Deep cluster
polars_ts.clustering.deep_cluster
Deep Embedded Clustering (DEC) and Improved DEC (IDEC).
Pretrains a convolutional autoencoder on reconstruction, then fine-tunes with a KL-divergence clustering loss. IDEC additionally keeps the reconstruction loss during fine-tuning.
References
- Xie et al. (2016). Unsupervised Deep Embedding for Clustering Analysis. ICML.
- Guo et al. (2017). Improved Deep Embedded Clustering with Local Structure Preservation. IJCAI.
- Autoencoder-based Deep Clustering Survey (2025). arXiv:2504.02087.
DECClusterer
Deep Embedded Clustering for time series.
Two-phase training: 1. Pretrain autoencoder with MSE reconstruction loss. 2. Fine-tune encoder + clustering layer with KL divergence loss.
Parameters
n_clusters Number of clusters. embedding_dim Bottleneck embedding dimension. n_filters Base CNN filter count. pretrain_epochs Epochs for autoencoder pretraining. finetune_epochs Epochs for clustering fine-tuning. lr Learning rate. batch_size Training batch size. seed Random seed. id_col, target_col Column names.
fit(df)
Pretrain autoencoder, then fine-tune with clustering loss.
_prepare_data(df)
Extract, pad, and normalize series.
_pretrain(ae, X_t)
Pretrain autoencoder with reconstruction loss.
_finetune(ae, cl, X_t)
Fine-tune encoder + clustering layer with KL divergence.

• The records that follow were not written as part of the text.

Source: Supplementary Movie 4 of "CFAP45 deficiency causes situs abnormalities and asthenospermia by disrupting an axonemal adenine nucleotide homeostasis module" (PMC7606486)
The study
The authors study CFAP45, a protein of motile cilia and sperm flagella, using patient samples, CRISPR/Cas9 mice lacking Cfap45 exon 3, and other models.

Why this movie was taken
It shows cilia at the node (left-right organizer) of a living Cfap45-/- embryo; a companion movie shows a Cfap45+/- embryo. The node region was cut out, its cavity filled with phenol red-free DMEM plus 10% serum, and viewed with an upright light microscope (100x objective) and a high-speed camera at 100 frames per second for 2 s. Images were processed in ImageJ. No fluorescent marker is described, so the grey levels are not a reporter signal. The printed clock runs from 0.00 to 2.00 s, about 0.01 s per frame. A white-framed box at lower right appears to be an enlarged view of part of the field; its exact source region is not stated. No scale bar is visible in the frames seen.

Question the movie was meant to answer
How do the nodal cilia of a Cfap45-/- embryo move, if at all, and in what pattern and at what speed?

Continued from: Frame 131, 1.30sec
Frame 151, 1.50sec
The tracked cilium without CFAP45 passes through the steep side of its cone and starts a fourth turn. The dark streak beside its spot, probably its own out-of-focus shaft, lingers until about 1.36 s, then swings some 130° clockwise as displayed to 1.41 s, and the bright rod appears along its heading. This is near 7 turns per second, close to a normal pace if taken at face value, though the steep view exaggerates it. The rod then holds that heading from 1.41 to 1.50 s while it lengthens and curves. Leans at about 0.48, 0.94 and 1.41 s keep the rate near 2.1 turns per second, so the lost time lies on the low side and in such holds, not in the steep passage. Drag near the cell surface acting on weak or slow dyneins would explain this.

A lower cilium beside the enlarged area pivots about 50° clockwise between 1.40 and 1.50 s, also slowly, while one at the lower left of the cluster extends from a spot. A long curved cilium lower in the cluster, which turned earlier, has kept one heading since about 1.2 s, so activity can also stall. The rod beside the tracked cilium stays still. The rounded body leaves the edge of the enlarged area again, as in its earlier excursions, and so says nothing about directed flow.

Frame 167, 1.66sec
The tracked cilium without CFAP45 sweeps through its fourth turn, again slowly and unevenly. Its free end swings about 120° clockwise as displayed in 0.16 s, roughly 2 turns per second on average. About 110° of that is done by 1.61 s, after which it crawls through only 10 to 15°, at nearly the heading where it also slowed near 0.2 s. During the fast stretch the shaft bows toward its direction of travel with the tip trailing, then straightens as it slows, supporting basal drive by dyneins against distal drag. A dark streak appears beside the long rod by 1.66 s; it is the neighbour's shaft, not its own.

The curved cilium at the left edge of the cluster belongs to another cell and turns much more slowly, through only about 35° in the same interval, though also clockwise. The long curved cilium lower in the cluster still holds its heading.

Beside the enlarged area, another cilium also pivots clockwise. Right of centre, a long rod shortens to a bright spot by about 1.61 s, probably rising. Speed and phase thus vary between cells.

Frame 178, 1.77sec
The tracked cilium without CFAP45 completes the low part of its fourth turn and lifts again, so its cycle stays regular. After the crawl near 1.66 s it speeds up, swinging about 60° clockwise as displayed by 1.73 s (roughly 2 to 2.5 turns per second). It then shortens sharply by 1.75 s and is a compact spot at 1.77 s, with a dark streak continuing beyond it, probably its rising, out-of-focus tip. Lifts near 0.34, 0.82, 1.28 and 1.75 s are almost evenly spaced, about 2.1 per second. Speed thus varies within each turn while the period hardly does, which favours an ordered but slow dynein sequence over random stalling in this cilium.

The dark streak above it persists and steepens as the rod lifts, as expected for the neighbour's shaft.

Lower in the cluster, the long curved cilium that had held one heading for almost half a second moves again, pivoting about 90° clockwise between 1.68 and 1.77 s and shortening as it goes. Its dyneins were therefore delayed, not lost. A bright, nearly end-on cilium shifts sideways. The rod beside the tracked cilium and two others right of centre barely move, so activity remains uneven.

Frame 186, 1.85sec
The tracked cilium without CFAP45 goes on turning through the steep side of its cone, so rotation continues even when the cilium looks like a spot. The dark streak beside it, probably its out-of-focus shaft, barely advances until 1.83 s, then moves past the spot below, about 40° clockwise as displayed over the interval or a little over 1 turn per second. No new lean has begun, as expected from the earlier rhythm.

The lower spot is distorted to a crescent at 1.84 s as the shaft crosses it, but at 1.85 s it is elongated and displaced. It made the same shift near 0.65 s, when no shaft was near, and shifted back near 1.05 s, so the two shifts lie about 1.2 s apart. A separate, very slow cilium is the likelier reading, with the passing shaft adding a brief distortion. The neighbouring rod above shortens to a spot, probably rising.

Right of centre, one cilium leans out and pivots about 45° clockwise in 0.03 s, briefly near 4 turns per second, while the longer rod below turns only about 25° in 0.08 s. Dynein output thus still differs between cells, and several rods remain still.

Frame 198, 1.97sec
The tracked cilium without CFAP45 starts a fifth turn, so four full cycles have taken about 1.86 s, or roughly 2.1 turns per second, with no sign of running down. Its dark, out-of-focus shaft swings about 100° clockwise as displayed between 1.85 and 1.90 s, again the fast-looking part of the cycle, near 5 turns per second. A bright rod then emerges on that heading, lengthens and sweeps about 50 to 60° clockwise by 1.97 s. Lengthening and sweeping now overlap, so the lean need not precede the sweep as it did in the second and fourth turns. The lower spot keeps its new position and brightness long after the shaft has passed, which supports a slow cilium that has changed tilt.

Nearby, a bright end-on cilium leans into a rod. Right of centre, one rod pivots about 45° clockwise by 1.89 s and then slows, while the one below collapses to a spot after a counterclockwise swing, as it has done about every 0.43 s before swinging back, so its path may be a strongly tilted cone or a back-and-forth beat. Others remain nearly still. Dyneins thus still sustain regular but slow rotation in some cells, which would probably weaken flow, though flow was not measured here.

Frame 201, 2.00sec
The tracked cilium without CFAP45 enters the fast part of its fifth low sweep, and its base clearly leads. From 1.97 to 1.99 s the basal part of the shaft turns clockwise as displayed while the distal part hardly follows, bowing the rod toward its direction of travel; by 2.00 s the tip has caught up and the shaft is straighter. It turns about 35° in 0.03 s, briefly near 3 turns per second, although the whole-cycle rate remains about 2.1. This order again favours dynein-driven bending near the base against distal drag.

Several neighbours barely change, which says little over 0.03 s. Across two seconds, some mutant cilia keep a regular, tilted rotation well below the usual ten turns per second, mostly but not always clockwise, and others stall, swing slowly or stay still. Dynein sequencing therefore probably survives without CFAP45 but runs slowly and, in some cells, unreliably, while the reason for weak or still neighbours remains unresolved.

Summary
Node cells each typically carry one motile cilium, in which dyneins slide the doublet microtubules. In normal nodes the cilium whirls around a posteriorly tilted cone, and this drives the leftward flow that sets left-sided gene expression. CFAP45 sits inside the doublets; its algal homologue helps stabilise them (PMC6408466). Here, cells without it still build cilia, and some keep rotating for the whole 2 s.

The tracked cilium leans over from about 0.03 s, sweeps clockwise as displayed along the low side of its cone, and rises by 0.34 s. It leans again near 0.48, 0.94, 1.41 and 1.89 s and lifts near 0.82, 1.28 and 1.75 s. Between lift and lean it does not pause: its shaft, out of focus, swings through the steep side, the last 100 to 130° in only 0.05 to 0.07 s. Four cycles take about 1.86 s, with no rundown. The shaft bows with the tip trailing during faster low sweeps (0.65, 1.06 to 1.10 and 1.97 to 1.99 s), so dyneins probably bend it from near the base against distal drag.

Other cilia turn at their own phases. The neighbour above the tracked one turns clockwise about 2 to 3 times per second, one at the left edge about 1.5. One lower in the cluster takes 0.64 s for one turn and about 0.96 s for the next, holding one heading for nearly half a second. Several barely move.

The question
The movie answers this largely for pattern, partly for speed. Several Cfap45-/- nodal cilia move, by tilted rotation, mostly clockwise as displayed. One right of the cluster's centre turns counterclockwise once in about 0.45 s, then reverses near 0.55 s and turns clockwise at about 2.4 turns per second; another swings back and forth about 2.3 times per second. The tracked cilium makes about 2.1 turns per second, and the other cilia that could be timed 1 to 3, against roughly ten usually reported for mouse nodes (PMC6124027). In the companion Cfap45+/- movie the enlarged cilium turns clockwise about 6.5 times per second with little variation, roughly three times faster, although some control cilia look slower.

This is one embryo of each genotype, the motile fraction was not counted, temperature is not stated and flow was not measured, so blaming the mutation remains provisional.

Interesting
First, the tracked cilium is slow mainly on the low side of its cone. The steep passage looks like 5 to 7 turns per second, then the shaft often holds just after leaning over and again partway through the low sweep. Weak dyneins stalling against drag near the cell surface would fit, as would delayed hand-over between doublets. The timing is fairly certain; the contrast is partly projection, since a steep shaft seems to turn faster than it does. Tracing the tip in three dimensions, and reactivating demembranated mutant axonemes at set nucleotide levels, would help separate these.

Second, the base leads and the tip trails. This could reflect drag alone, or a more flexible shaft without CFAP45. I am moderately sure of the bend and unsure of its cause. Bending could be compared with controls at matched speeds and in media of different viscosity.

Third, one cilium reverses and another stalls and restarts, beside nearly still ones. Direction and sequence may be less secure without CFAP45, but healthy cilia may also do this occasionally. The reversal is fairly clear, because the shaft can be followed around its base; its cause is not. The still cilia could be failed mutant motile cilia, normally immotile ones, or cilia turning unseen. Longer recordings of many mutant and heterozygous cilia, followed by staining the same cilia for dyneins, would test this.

_kmeans_centroids(X, k, seed, max_iter=100)
staticmethod
Run k-means and return centroids.
IDECClusterer
Bases: DECClusterer
Improved Deep Embedded Clustering for time series.
Like DEC but keeps the reconstruction loss during fine-tuning,
weighted by gamma.
Parameters
gamma Weight of reconstruction loss during fine-tuning. Default 0.1.
All other parameters are inherited from :class:DECClusterer.
_finetune(ae, cl, X_t)
Fine-tune with KL divergence + reconstruction loss.
dec_cluster(df, k, pretrain_epochs=50, finetune_epochs=50, embedding_dim=64, n_filters=32, seed=42, id_col='unique_id', target_col='y', **kwargs)
DEC clustering convenience function.
Returns
pl.DataFrame
DataFrame with columns [id_col, "cluster"].
idec_cluster(df, k, pretrain_epochs=50, finetune_epochs=50, embedding_dim=64, n_filters=32, gamma=0.1, seed=42, id_col='unique_id', target_col='y', **kwargs)
IDEC clustering convenience function.
Returns
pl.DataFrame
DataFrame with columns [id_col, "cluster"].